French singer and songwriter Charles Aznavour has died at 94 on Sunday night at his home in Alpilles, French media has reported, citing his spokesman.

Aznavour, who was born Shahnour Varinag Aznavourian in Paris to Armenian parents, sold more than 100m records in 80 countries. With around 1,400 songs to his name – 1,300 he wrote himself – he was sometimes described as the French answer to Frank Sinatra for his stirring, melancholic style.

He left school at nine years old to become a child actor, and went on to have a successful parallel acting career, most notably appearing in Francois Truffaut’s new wave classic Tirez Sur la Pianiste, Claude Chabrol’s Les Fantômes du Chapelier, and the 1979 Oscar-winning film adaptation of Gunter Grass’s The Tin Drum.

His singing career was forged in occupied Paris during the second world war, singing in cabaret performances as his parents secretly worked with the resistance, hiding Jews, communists and others in their apartment.

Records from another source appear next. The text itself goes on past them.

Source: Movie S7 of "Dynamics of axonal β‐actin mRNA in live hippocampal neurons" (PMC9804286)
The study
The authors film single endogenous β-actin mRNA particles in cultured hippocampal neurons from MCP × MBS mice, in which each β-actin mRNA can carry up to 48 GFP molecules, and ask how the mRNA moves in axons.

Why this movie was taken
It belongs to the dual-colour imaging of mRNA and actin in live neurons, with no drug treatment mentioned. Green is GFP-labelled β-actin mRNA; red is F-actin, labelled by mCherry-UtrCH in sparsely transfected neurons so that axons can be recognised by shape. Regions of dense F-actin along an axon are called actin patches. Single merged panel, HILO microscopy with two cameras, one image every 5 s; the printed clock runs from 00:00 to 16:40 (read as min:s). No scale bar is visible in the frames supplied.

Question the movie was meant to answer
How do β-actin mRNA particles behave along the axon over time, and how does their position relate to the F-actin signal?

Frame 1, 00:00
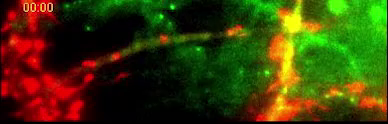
These are cultured hippocampal neurons in which every β-actin mRNA can carry up to 48 MCP-GFP molecules, so a single transcript can show as a small, bright spot above the haze of unbound MCP-GFP. Because all the neurons carry the GFP system but few are transfected with mCherry-UtrCH, which binds F-actin, many GFP spots here lie in neighbouring, unmarked cells. In other work, β-actin mRNA is packaged with RNA-binding proteins, moved along microtubules by motors, and held where local actin synthesis may be needed. Axons receive far less of it than dendrites, and the movie asks whether the particles there travel, wander or dock, and whether they do so at F-actin patches.

A thin process, probably the axon of interest, runs between a dense F-actin-rich mass and a thicker process. The thicker one bears F-actin-rich side protrusions and is probably a dendrite with spines. The thin process already holds several separate F-actin patches, joined by stretches with weak F-actin and diffuse GFP. The patch in the close-up has no distinct mRNA particle on it; GFP is slightly raised in the shaft to either side, too faintly to call a transcript. One frame cannot show which particles are mobile.

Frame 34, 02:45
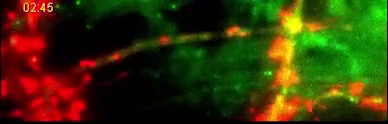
The axon's F-actin patches stay in place for nearly three minutes while their outlines change. All four keep their positions along the shaft, but the one nearest the presumed dendrite gathers into a rounder clump with a short tail, and the one nearest the dense mass spreads lengthwise. Filaments are probably assembling and disassembling within anchored patches, although focus softens over this interval and some rounding may be blur. In other work, axonal actin includes a dynamic population of filament trails thought to grow from fixed sites along the shaft (PMC4536388). In the dense mass, two neighbouring F-actin lobes merge into one block, as motile protrusions might, though saturation hides detail.

No distinct β-actin mRNA particle enters, crosses or docks on the axon, so the patches are not visibly holding transcripts. Particles elsewhere behave differently: beside the presumed dendrite, one already present at the start wanders a short way toward the dendrite by 00:45, drifts back and is lost after 01:10, while a neighbour closer to the dendrite persists with small shifts. Such confined wandering suits a tethered or slowly diffusing transcript. Both lie outside the marked axon, probably in unmarked neurites. Fading of some spots may partly be GFP bleaching or focus drift.

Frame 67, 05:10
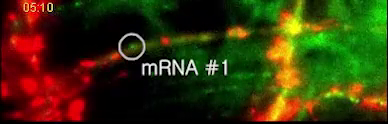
The axon now carries its first distinct β-actin mRNA particle, marked mRNA #1 by the authors, and it is already moving. At 05:00 the shaft is empty; at 05:05 a weak GFP signal lies over the second patch from the dense mass; at 05:10 the particle is in the shaft beyond that patch, between it and the small round patch. If both signals are the same mRNA, it came from the side of the dense mass and left the second patch within 5 s. Such quick progress along the shaft suits motor transport on microtubules better than drift into focus at one spot. In retinal axons, fast runs of β-actin mRNA are lost when microtubules are depolymerised but not when F-actin is disrupted (PMC6139529).

The four patches were already in place before it appeared and keep their positions, with only modest reshaping of the clump nearest the presumed dendrite. Their persistence without a visible particle suggests that they do not need an mRNA docked on them over minutes; existing actin protein probably maintains them. Whether mRNA #1 later stops at a patch or passes it is still open.

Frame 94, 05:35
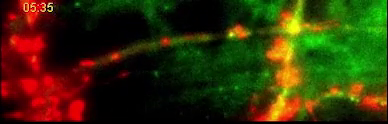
MRNA #1 runs along the axon toward the presumed dendrite and reaches the F-actin clump there within 25 s. Its path can be followed: still short of the small round patch at 05:15, beyond it at 05:20, near the end of the GFP-filled shaft at 05:25, and at the clump's shaft-facing edge at 05:35, with only the 05:30 position unclear. The moves all go one way and cover a long stretch in seconds, so this β-actin mRNA is probably carried by a motor on microtubules; free diffusion would rarely be so consistent.

The particle crosses the round patch between two images without a visible stop, so dense F-actin there need not block or capture an mRNA. At the clump it overlaps the margin, but this single moment cannot tell docking from passage. The four patches hold position. The clump's outline becomes more lobed, which could be actin turnover and is partly the added GFP signal; similar reshaping was seen before any particle came, so it cannot be credited to the mRNA.

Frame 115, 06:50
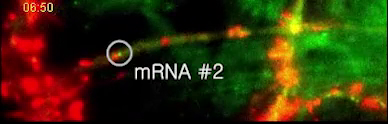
MRNA #1 passes the F-actin clump and crosses the presumed dendrite, and a second β-actin mRNA then enters the same axon. mRNA #1 is at the clump's far edge by 05:40, next to the dendrite by 05:55 and beyond it from 06:05, in line with the axon, until it is lost far along at 06:40. The axon therefore continues past the dendrite. The particle crosses the clump at about its usual pace, so this was passage rather than docking. It slows to less than half that pace along an F-actin-rich stretch just beyond the dendrite, then speeds up again. Dense actin there might hinder transport, although a switch between motors would look similar.

mRNA #2 appears at 06:35 beside the patch nearest the dense mass, shifts only slightly until 06:45, and by 06:50 sits at the far edge of the second patch. A short pause followed by a quick step across a patch suits a cargo gaining an active motor. It heads the same way as mRNA #1; whether that is away from the cell body cannot be told here. The four patches stay in place.

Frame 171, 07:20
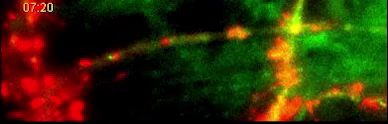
Two β-actin mRNA particles now travel the axon one behind the other. mRNA #2 leaves the second patch, reaches the shaft between that patch and the small round one by 06:55, lingers there to about 07:05, moves onto the round patch at 07:15 and lies at its far side at 07:20. mRNA #3 appears at 07:15 beside the patch nearest the dense mass and at 07:20 is at the near edge of the second patch, where the authors label it. Both are visible at once in different places, so #3 is a new arrival and not #2 stepping back.

Both enter from the side of the dense mass and head for the presumed dendrite, as mRNA #1 did, which suggests that this axon is carrying β-actin mRNA mainly one way during these minutes. mRNA #2 advances in steps with a pause in shaft poor in F-actin, so pausing does not require a patch; a brief detachment from microtubules or loose tethering could explain it.

Beyond the dendrite, a fixed site in line with the axon brightens in both GFP and F-actin from 06:55. This is more like an axonal swelling than an mRNA. The four patches hold position.

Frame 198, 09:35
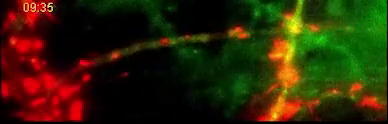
In the same axon at the same time, one β-actin mRNA runs while another lingers. mRNA #3 leaves the second patch by 07:25, catches up with mRNA #2 just past the small round patch at 07:35 and moves ahead by 07:40. It crosses the F-actin clump between 07:55 and 08:00, passes the presumed dendrite around 08:10, slows along the F-actin-rich stretch beyond it, and speeds up again until it is lost after 08:50. This repeats mRNA #1's course, including the slowing, so the clump does not capture every arrival and the stretch beyond the dendrite probably hinders passing mRNAs.

mRNA #2 stays just past the round patch from 07:25 to 08:55, edging forward and then back, and by 09:05 has retreated to the edge of that patch. A back-and-forth cargo may be loosely tethered or switching motor direction. The two could have exchanged identities when they met, but the runner's steady pace favours overtaking.

A small F-actin spot emerges at 08:55 where mRNA #2 had lingered. It precedes the sharper focus at 09:35, so it probably is new assembly. Local actin synthesis is tempting, but nothing here reports translation.

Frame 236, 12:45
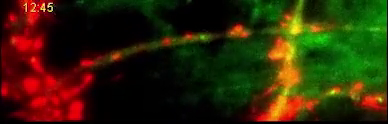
A small fifth F-actin accumulation strengthens in the axon, and the lingering β-actin mRNA creeps past it. A faint GFP particle, probably mRNA #2, stays near the small round patch: on its dendrite-facing side until 10:05, on its other side at 10:10 to 10:20, and back again by 10:30. It thus crosses dense F-actin in both directions, which suggests a short tether or motors pulling alternately. It is too dim to follow surely from 10:40 to 11:15. From 11:55 it moves on toward the presumed dendrite, draws level with the new F-actin spot at 12:00, rests just beyond it from 12:10 to 12:30, and at 12:45 is slightly farther along.

The F-actin spot smears along the shaft at 10:05, grows from about 11:00 and peaks between 12:00 and 12:25 at roughly three times its earlier contrast. Growth begins before the particle returns to it, so an arriving mRNA did not start it; supply of actin from the transcript nearby remains possible but untested.

On the spiny-looking side process beyond the dendrite, two GFP spots overlie or adjoin F-actin, one for about a minute and the other for about two. These may be docked mRNAs, though overlap with unmarked neurites is possible.

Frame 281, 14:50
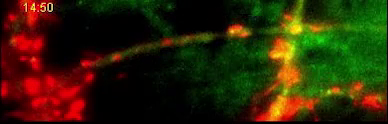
A β-actin mRNA, probably mRNA #2, creeps along the last of the shaft and reaches the F-actin clump nearest the presumed dendrite, which the authors mark as anchoring. It can be followed almost without a break: it advances slowly to the end of the GFP-filled shaft by 13:35, lies as a dimmer spot in the thin link to the clump from 13:40 to 14:35, touches the clump's shaft-facing edge at 14:40 and is just inside it at 14:50. Its average pace here is about a fifteenth of that of mRNA #1 and #3. Such slow one-way progress could come from brief motor pulls between long tethered periods, from a slow actin-based motor, or from being carried with moving material; confined diffusion alone would not favour one direction.

The runs went straight across this clump, so the slow particle may be more readily caught, perhaps because it is no longer driven by an active motor. The clock stops at 14:50 behind the label, so the contact so far spans only about 10 s, too short to show anchoring.

The small F-actin spot fades between 13:20 and 14:00, after the mRNA has moved on, while the neighbouring round patch persists. It has probably disassembled.

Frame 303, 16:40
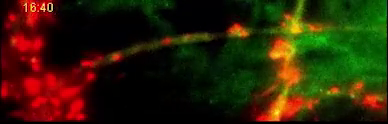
The F-actin clump nearest the presumed dendrite now holds a β-actin mRNA long enough to support the authors' anchoring label. A compact GFP-rich spot, probably mRNA #2, is on it from 14:40 to about 16:10, a minute and a half, whereas mRNA #1 and #3 each crossed the same clump within about 10 s. The spot moves inward by 15:05, keeps almost the same place for nearly a minute, then shifts toward the clump's middle from 16:00 while staying inside its outline. A transcript loosely tethered to actin by myosin or RNA-binding proteins might behave this way. From 16:15 the spot is hard to separate from the clump's own signal, so release, bleaching or focus drift could have ended it. In retinal axons, RNA granules that dock for more than 10 s often precede a new protrusion (PMC5563073); none is seen here.

The clump changes its lobes without lasting enlargement, so the stay brings no visible sign of new actin. A weak F-actin signal returns by 16:40 at the former site of the small spot, with no particle beside it. That site may therefore assemble actin repeatedly without a docked mRNA.

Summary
Β-actin mRNA visits this axon as a few single particles while F-actin patches persist along the shaft. Four patches keep their positions from 00:00 to 16:40 as their shapes change. No distinct mRNA is on the axon before 05:05, so the patches do not visibly need a docked transcript. All three labelled mRNAs enter from the side of the dense F-actin mass and head for the presumed dendrite. mRNA #1 runs from the second patch across the clump (05:35 to 05:40) and past the dendrite until 06:40. mRNA #3 repeats this course from 07:15 to 08:50, overtaking mRNA #2. mRNA #2 enters at 06:35, lingers past the small round patch from 07:25 to 08:55, shuttles back around that patch, then creeps forward from 11:55 and reaches the clump at 14:40, where it stays until about 16:10. A small F-actin spot appears by 08:55, peaks near 12:00 to 12:25 and fades by 14:00. Motor transport, loose tethering and selective capture by dense actin would together explain this behaviour.

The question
The movie answers this largely for three particles. β-actin mRNAs either run (#1 and #3 covered the stretch from second patch to clump in about 35 s) or pause, reverse and creep (#2 took nearly 8 min over it). Their relation to F-actin depends on the particle: the runners cross the clump at full pace, while the slow one is held there for a minute and a half, the best evidence for anchoring. Pausing also occurs in actin-poor shaft and beside the round patch, so dense actin is neither required for pausing nor sufficient for capture. Tracks are nearly continuous, but #2 and #3 could have exchanged identities when they met at 07:35, #2 is dim from 09:10 to 11:50, bleaching or focus drift could end a signal, and overlap does not prove binding. Three particles in one axon cannot show a preference for patches over chance.

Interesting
Runners passed the clump and the slow particle stopped, which could mean that anchoring depends on the mRNA's motor state more than on the patch. Confidence is high for the difference, low for the cause. Track many particles, score capture against speed on arrival, and disrupt F-actin or myosin.

Both runners slowed to less than half their pace on the F-actin-rich stretch just beyond the dendrite and then sped up. This could mean that actin there hinders transport, or that the path changes at the crossing. Confidence is moderate, with two particles. Repeat after F-actin disruption.

An F-actin spot arose where mRNA #2 had lingered, grew before the mRNA came back, faded after it left, and weakly returned without it. This could reflect local translation or a recurrent assembly site; axonal actin patches co-localise with presynaptic proteins in other work (PMC4536388). Confidence is high that it formed, low that the mRNA caused it. Image nascent actin and a presynaptic marker, with and without a translation inhibitor.

He is perhaps best known for She, a 1974 romantic ballad in which Aznavour confronts the equal joy and strife in a relationship, nevertheless declaring “the meaning of my life is she”. It spent four weeks at No 1 in the UK singles chart, and was also recorded in French, German, Italian and Spanish. The song got a second lease of life when it was covered by Elvis Costello for the soundtrack to the 1999 film Notting Hill, reaching No 19 in the UK, the Guardian reported.

In 2009 he was appointed ambassador of Armenia to Switzerland and he also became Armenia's delegate to the United Nations in Geneva. In 2017 Aznavour was awarded his own star on the Hollywood Walk of Fame.